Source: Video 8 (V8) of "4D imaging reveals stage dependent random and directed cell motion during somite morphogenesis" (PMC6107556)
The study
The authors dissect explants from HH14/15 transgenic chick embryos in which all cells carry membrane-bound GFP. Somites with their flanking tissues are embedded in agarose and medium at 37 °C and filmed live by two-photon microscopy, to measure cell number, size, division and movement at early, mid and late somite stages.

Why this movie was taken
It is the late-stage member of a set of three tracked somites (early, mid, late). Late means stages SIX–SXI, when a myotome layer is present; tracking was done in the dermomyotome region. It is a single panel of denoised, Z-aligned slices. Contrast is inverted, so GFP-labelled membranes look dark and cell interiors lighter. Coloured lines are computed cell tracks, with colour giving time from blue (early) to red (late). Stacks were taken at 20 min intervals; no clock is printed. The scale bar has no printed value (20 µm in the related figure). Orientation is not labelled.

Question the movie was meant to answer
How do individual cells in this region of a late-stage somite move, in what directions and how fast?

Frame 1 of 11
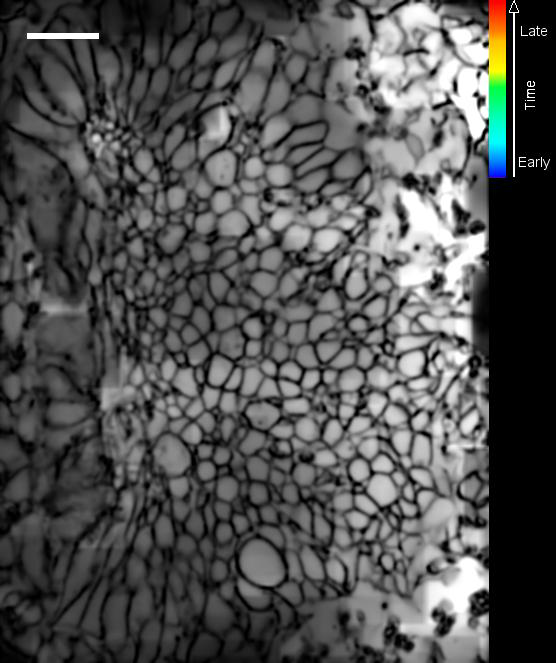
This is a late-stage chick somite, about ten or eleven somites older than the newest one. By this stage a somite is no longer a simple epithelial ball: in chick embryos its ventral part has loosened into sclerotome, while its dorsal part persists as the dermomyotome, a pseudostratified sheet that supplies dermal and muscle precursors, with myotome forming beneath. Dermomyotome progenitors undergo interkinetic nuclear migration (PMC4730126), so nuclear movement, growth, division and departure of cells can all displace neighbours. The experiment asks how far, how fast and in which directions individual cells move within this sheet.

Membrane GFP outlines a tightly packed sheet whose central cells show small polygonal profiles, as expected if the plane cuts across their long axes. On one flank, elongated cells converge on a cluster of tiny profiles, with a second such patch farther along and thin, flattened profiles between them. A depth series of a late somite from this study has the same layout, so these are probably the inturned lips of the dermomyotome with early myotome cells between. The opposite, bright flank is probably the space beneath the surface ectoderm: it is poor in membrane, holds scattered dark clumps, and shows ectoderm-like outlines at its outer corner. The largest round profile could be a mitotic cell, but one frame cannot establish that. No tracks are drawn yet.

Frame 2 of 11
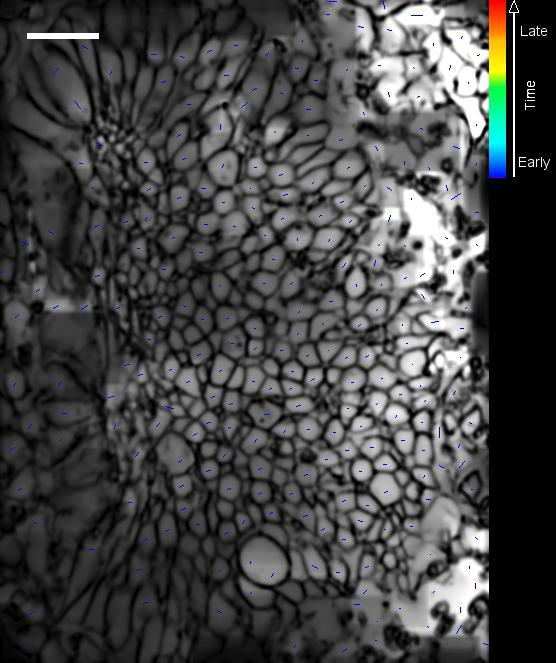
Over this first interval, probably one 20 min step, the dermomyotome cells are carried together rather than migrating. Nearly the whole field, flanks included, shifts the same way by about 0.7 µm if the bar is 20 µm, somewhat more on the flank away from the ectoderm. The shared slant of the tracks, in tissues of different kinds, points mainly to residual drift of the explant or its alignment. Once that is discounted, small groups of cells move only about 0.2 µm relative to each other, and recognisable central groups keep the same neighbours, as expected of a sheet held together by cell-cell adhesion.

Cells do change in cross-section. Near the ectoderm-facing flank, several elongated profiles broaden, and a larger profile appears where only small fragments lay before. Cell bodies shifting along the apicobasal axis could do this, as could a slight change of focal depth. The few longer tracks lie mainly in the bright space beneath the ectoderm, where few cell outlines can be followed, so they are weak evidence of faster cells. The largest round cell remains round and shows no cleavage, so mitosis is still unproven.

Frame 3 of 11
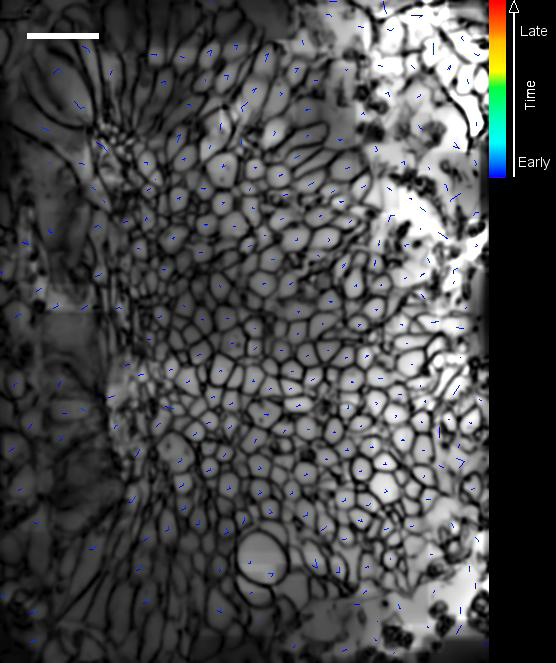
The dermomyotome's centre is carried slightly back while its end regions are drawn inward. Central tracks bend sharply, but neighbouring cells bend together: the central sheet returns by about 0.2 µm if the bar is 20 µm, whereas cells toward both ends move about 0.7 µm toward the middle. The hooks therefore mostly record a shared reversal, probably of the explant, with a slight in-plane compression of the tissue, and they do not show that individual cells lack persistence. Relative to one another, groups of cells move only about 0.2 µm, and the same polygonal neighbours remain in contact, as in a cohesive epithelium.

One profile changes much more. Beside the largest round profile, a small polygon is replaced by one about 10 µm across. A swelling cell, a cavity opening, or a wider level of a cell entering the plane could each explain this.

The elongated cells near the ectoderm-facing flank keep their arrangement with modest changes in outline. Beyond them, tracks in the cell-poor space are longer but cannot be tied to cells. The largest round profile still shows no cleavage, and its size, more than twice the width of most neighbours, leaves a cavity or abnormal swollen cell as alternatives to mitosis.

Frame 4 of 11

▶ **Prompt**
Using the records above, return verbatim only the part that opens with the line containing "Question the movie was meant to answer" and closes with the line containing "This is a late-stage"; pictures stay out.

▶ **Your solution**
Question the movie was meant to answer
How do individual cells in this region of a late-stage somite move, in what directions and how fast?

Frame 1 of 11
This is a late-stage chick somite, about ten or eleven somites older than the newest one. By this stage a somite is no longer a simple epithelial ball: in chick embryos its ventral part has loosened into sclerotome, while its dorsal part persists as the dermomyotome, a pseudostratified sheet that supplies dermal and muscle precursors, with myotome forming beneath. Dermomyotome progenitors undergo interkinetic nuclear migration (PMC4730126), so nuclear movement, growth, division and departure of cells can all displace neighbours. The experiment asks how far, how fast and in which directions individual cells move within this sheet.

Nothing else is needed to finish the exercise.